Publieke ruimtes zijn plekken waar alledaagse ontmoetingen, tijdelijk verblijf en betekenisvolle ervaringen samenkomen. In steden en dorpen worden deze plekken steeds belangrijker als omgevingen voor contact, gastvrijheid en herkenning – voor zowel bewoners als bezoekers. Tegelijkertijd staan deze ruimtes onder druk door verstedelijking en maatschappelijke ontwikkelingen. Hoe mensen zulke plekken beleven, beïnvloedt of zij zich welkom voelen, verbinding ervaren of juist wegblijven. In een tijd waarin verblijfskwaliteit, gastvrijheid en sociale cohesie centraal staan, maar praktische sturingsmiddelen vaak ontbreken, groeit de behoefte aan toepasbare manieren om gedrag en beleving te begrijpen en bewust vorm te geven. Dit PD-traject ontwikkelt een belevings- en gedragsgerichte methodiek voor het creëren van publieke ruimtes die uitnodigen tot verblijf, interactie en herkenning. In samenwerking met ontwerpers, beleidsmakers, onderzoekers en gebruikers worden 4 tot 6 concrete instrumenten ontwikkeld en getest, waarbij de gemeente Deventer fungeert als pilotomgeving. Deze ondersteunen professionals bij het afstemmen van ruimtelijke keuzes op gedrag en beleving, met aandacht voor routing, sfeer, verblijfskwaliteit en sociale dynamiek. De instrumenten worden toegepast in uiteenlopende omgevingen – van binnenstad tot buurtplein, inclusief locaties met een toeristische of recreatieve functie – en sluiten aan bij opgaven rond gastvrijheid, leefbaarheid en betekenisvolle stedelijke ervaringen. De aanpak combineert ontwerpgericht onderzoek met veranderkundige inzichten en bouwt voort op disciplines als sociologie, omgevingspsychologie, placemaking en hospitality design.
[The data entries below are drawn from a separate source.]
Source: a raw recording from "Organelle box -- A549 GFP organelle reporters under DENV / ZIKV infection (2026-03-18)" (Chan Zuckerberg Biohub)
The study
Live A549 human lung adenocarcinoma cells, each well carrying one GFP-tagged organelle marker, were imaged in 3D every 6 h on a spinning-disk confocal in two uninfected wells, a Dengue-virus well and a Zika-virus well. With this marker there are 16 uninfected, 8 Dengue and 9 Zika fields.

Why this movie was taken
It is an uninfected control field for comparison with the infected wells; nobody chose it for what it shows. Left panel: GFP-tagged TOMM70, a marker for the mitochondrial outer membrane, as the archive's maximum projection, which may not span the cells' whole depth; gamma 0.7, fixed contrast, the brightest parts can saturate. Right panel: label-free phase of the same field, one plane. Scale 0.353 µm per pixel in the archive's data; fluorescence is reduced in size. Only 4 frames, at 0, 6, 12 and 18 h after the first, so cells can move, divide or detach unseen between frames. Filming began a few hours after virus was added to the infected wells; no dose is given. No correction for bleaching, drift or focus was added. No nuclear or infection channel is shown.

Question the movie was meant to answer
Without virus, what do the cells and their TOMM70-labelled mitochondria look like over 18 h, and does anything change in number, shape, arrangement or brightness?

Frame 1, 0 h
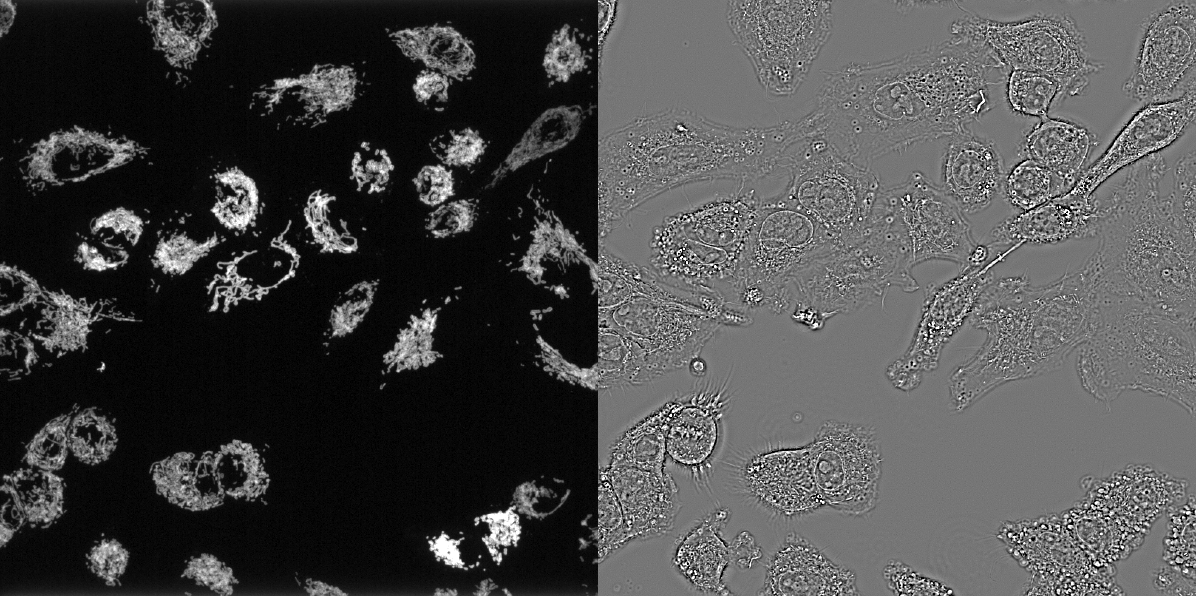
These are A549 lung adenocarcinoma cells whose mitochondria are outlined by TOMM70, an outer-membrane receptor where cytosolic Hsp70 and Hsp90 deliver preproteins, notably metabolite carriers, for import (PMC7583919). The tag reports where the outer membrane lies, not membrane potential or respiration. Mitochondria are normally remodelled by mitofusin/OPA1 fusion and DRP1 fission, and motors move them along microtubules. This uninfected field shows how much that architecture varies without virus, one baseline for judging Dengue and Zika cells.

At the start the culture is subconfluent, with spread cells, tight clusters and roughly a third of the substrate open. Mitochondria crowd around dark nuclei as rings or one-sided crescents, leaving much of the thin outer cytoplasm nearly empty. Network form differs between neighbours: two adjacent central cells, one open and one more bundled, hold long tubules, suggesting fusion outweighs fission there, while most pack shorter elements densely. Label brightness varies too. The two brightest masses, partly saturated, belong to adherent cells packed with refractile granules rather than rounded ones, so high tag expression, local crowding or both are likelier than mitosis.

One rounded cell held by retraction fibres is probably in metaphase. Phase shows a bar across its middle and no nuclear outline, and its short mitochondria ring a gap where that bar lies; DRP1 fragments mitochondria in mitosis, most strongly around metaphase (PMC8595210).

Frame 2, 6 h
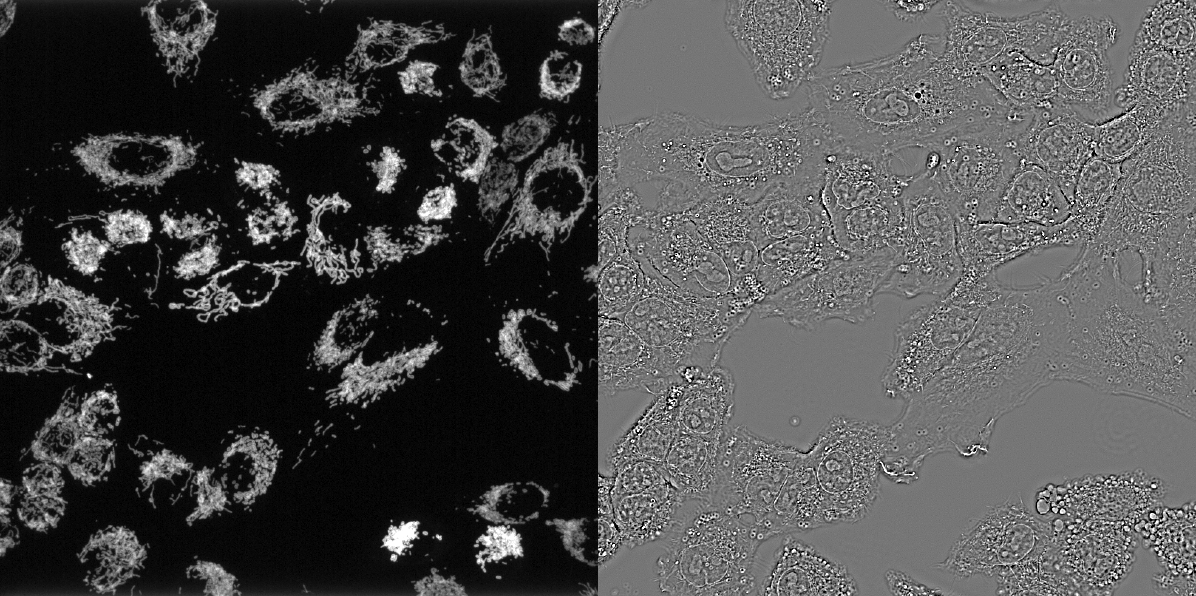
Over these 6 h the uninfected cells spread and multiply: open substrate falls from about 36% to 25% of the field, and visible nuclei rise from roughly 40 to 50 by eye, through probable division and some migration. The metaphase-like cell has been replaced by two adjacent flat cells with re-formed nuclei, which fits completed mitosis, and two small nuclei lie where its larger neighbour held one. A dome-shaped cell with retraction fibres has likewise given way to a flat pair with separate networks. Where one dim spindle-shaped cell lay, two cells share its unusually weak TOMM70 signal, as expected of daughters inheriting one expression level. None of these divisions was itself seen.

Mitochondria follow the changing cell shapes: in several flattening cells, networks open into rings around the nuclei. One cell has sent a broad sheet across the open substrate until it meets cells on the other side, splitting one large gap in two; its ruffled edge is probably driven by actin. Its mitochondria stay mostly beside the nucleus, with few short ones reaching outward.

The two central long-tubule cells keep their long, looping elements beside neighbours with short, dense ones, so network form can last at least 6 h and is not set by crowding alone. The two brightest masses also persist, again arguing against brief mitotic rounding.

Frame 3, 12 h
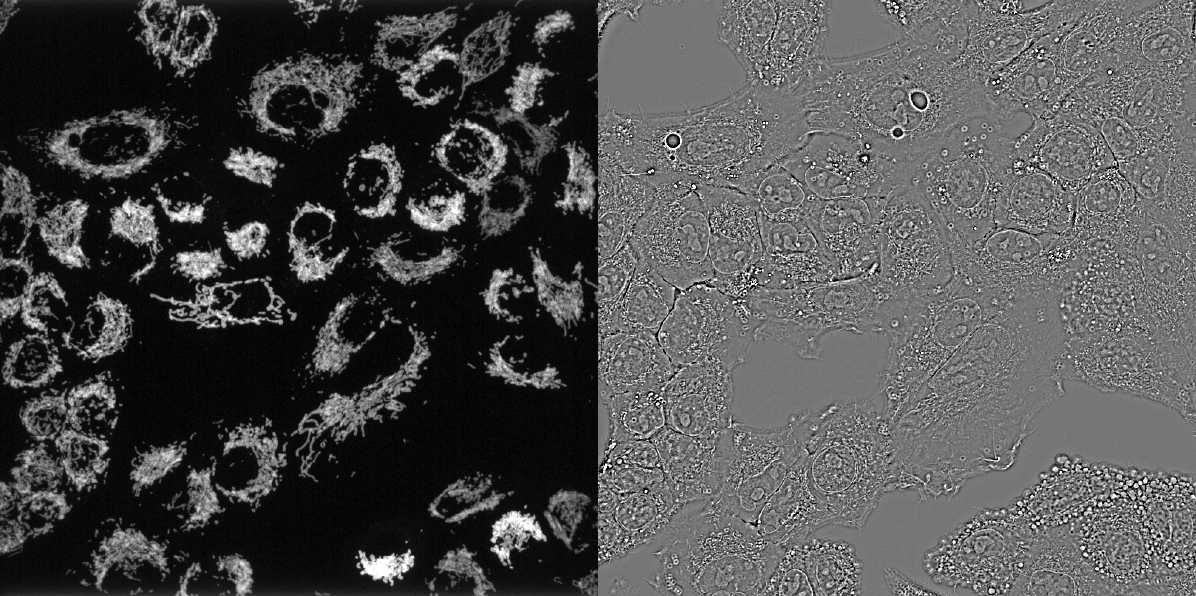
The uninfected monolayer keeps closing: open substrate falls to about 14%, the small gap right of centre is filled, and the central and lower-right gaps shrink by about 40%. Compact mitochondrial clumps open into rings or crescents in several cells, as expected of flattening. In the spread cell bordering the open space at the top, a new boundary separates two nuclei, each with its own mitochondrial ring, so that cell has very probably divided. Near the right edge, two granule-rich crescents replace one large ring and each carries a little over half its TOMM70 signal, which fits division, though migration remains possible. The weakly labelled pair stays dim, supporting an inherited expression level.

Network form is lasting in one cell and labile in another. One central cell keeps its long branched tubules, while the cell that is probably its long-tubule neighbour now packs shorter elements around its nucleus, perhaps through an altered fission–fusion balance or crowding. The broad-sheet cell now extends long tubules into its sheet, where only a few short pieces lay before.

Two spread cells hold large round vacuoles, up to about 5–8 µm, beside their nuclei, where much smaller dark vesicles sat at 6 h; mitochondria skirt them, leaving matching holes. The vacuoles look dark-centred in phase, unlike the bright granules that have filled the lower-right cluster since the start, so these are probably different compartments. Without virus, neither can by itself mark infection.

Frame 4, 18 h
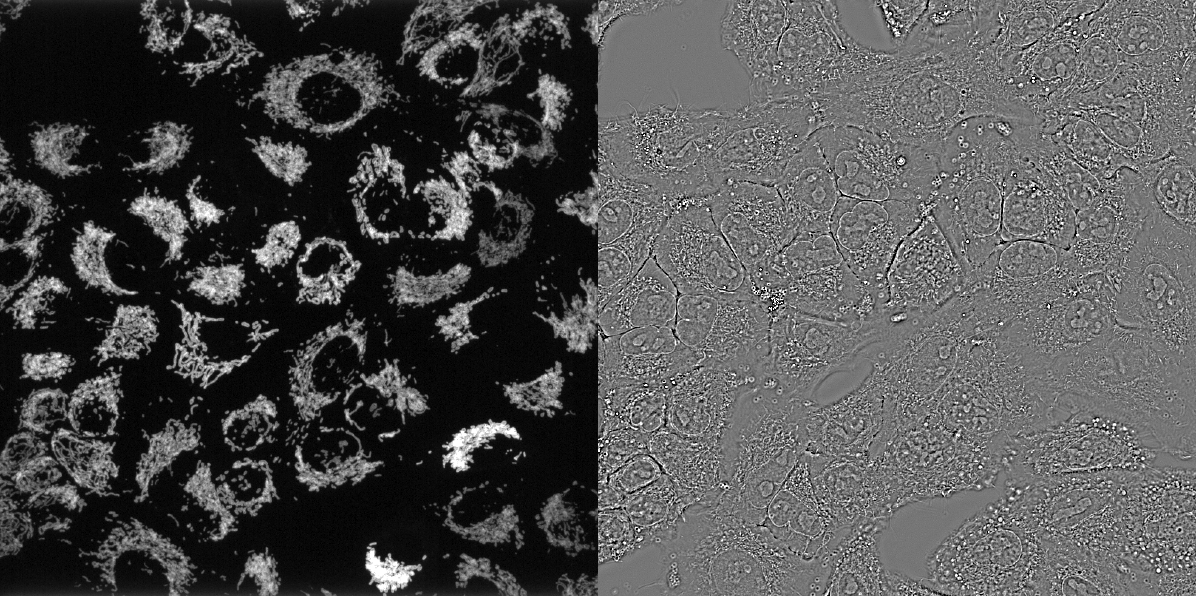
The uninfected cells have nearly sealed the central gap, now about a tenth of its size at 12 h, and greatly narrowed the lower-right one, as spreading, migration and probable division bring the field to roughly 60 nuclei. In one spread cell that held a vacuole, two mitochondrial crescents on opposite sides of paired nuclei replace a single large ring, and each carries about half its TOMM70 signal, as expected if a division shared the mitochondria nearly evenly. A cell whose large round nucleus bordered the central gap is likewise replaced by two small ringed networks, each with about half the former signal. Where the broad-sheet cell carried one long crescent, two smaller networks now lie, possibly its daughters, though incoming neighbours could explain them.

The large vacuoles are gone, and so are the holes they made in the networks. They were therefore transient, and mitochondria refilled the space in the cell that kept a single nucleus.

One of the brightest cells has probably moved about 35 µm out of the granular cluster and stretched, its crescent drawn into a band yet staying bright, so high tag expression explains it better than crowding alone. The long-tubule cell rearranges around its nucleus but keeps long elements.

Over 18 h, cell number and mitochondrial arrangement change. Total TOMM70 signal rises with the area of network, while brightness within the networks hardly changes. Infected wells must be judged against this variability.

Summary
TOMM70, an outer-membrane receptor for imported preproteins, outlines the mitochondria of these A549 cells. Motors position mitochondria along microtubules, and fusion and fission set their length, so the networks follow cell shape and the cell cycle.

At 0 h the uninfected culture is patchy, with mitochondria crowded around nuclei as rings, crescents or clumps, and one rounded cell is probably in metaphase. By 6 h it and several others have probably divided, and a broad ruffled sheet has bridged the open substrate with few mitochondria in it. By 12 h more clumps have opened around nuclei, long tubules enter the sheet, and two spread cells hold large vacuoles that mitochondria skirt. By 18 h those vacuoles are gone, the central gap is nearly sealed, and two single networks have each been replaced by a pair carrying about half the signal apiece.

One cell keeps long tubules among neighbours with denser, shorter elements, a second loses them, and a few cells remain exceptionally bright. Growth and cell individuality therefore reshape mitochondria without virus.

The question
The movie answers partly. Cells stay spread, with perinuclear mitochondria and varied network forms. Open substrate falls from about 36% to 7%, nuclei rise from roughly 40 to 60 by eye, and the area covered by mitochondria rises about 1.7-fold. Arrangement changes as clumps open into rings and crescents and as cells divide. Mean TOMM70 brightness within the networks falls only about 7%, mostly by 6 h, and I see no field-wide fragmentation or elongation, but saturation in the brightest cells, uncorrected focus and a projection that may miss cell depth limit that judgement.

Division, migration and lineage are inferred across 6 h gaps. Two other control fields, one from this well and one from the second, also fill in and keep brightness within about 11%. No infected field was compared, so no viral effect can be read here.

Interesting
1. Long tubules persist in one central cell at every time point, while its probable long-tubule neighbour has shorter elements from 12 h. This could be a bias toward fusion that lasts in one cell and lapses in the other, perhaps from low DRP1 activity or a cell-cycle state. Persistence is fairly sure, identity less so across gaps, and cause unknown. Frequent imaging with a cell-cycle reporter, then DRP1 and mitofusin staining, would test it.

2. Large vacuoles at 12 h exclude mitochondria and are gone by 18 h. Much smaller dark vesicles lay beside the same nuclei at 6 h, so the vacuoles may have swollen or fused from these. They could be macropinosomes or swollen endolysosomes; one host cell probably divided as its vacuole vanished. Transience is sure, origin and identity guesses. Fluid-phase dextran, LAMP1 labelling and minute-scale imaging would test it.

3. The brightest TOMM70 cells lie in or beside a cluster that is granule-rich from the first frame, and at 18 h one granular cell carries a bright band. Granules could be lipid droplets, lamellar bodies or vacuoles, reflecting stress or a distinct clone, perhaps from tag overexpression. The association is weak: dimmer cells there are also granular, two other cells are granule-rich at 12 h without being bright, and one bright cell has few large granules at 6 h. Lipid and lysosome dyes, measured against TOMM70 level in many cells including untagged ones, would test it.

Door co-creatie ontstaat een aanpak die niet alleen theoretisch onderbouwd is, maar ook praktisch bruikbaar voor professionals die werken aan betekenisvolle publieke plekken. De methodiek wordt geïntegreerd in bestaande werkprocessen en gedeeld via onderwijs, kennispartners en netwerken. Zo ontstaat een schaalbare benadering voor het vormgeven van ruimtes waar mensen zich welkom voelen, langer verblijven en zich verbonden voelen. Daarmee draagt het traject bij aan toekomstbestendige publieke omgevingen waarin beleving en gedrag niet aanvullend zijn, maar volwaardig onderdeel van ruimtelijke keuzes.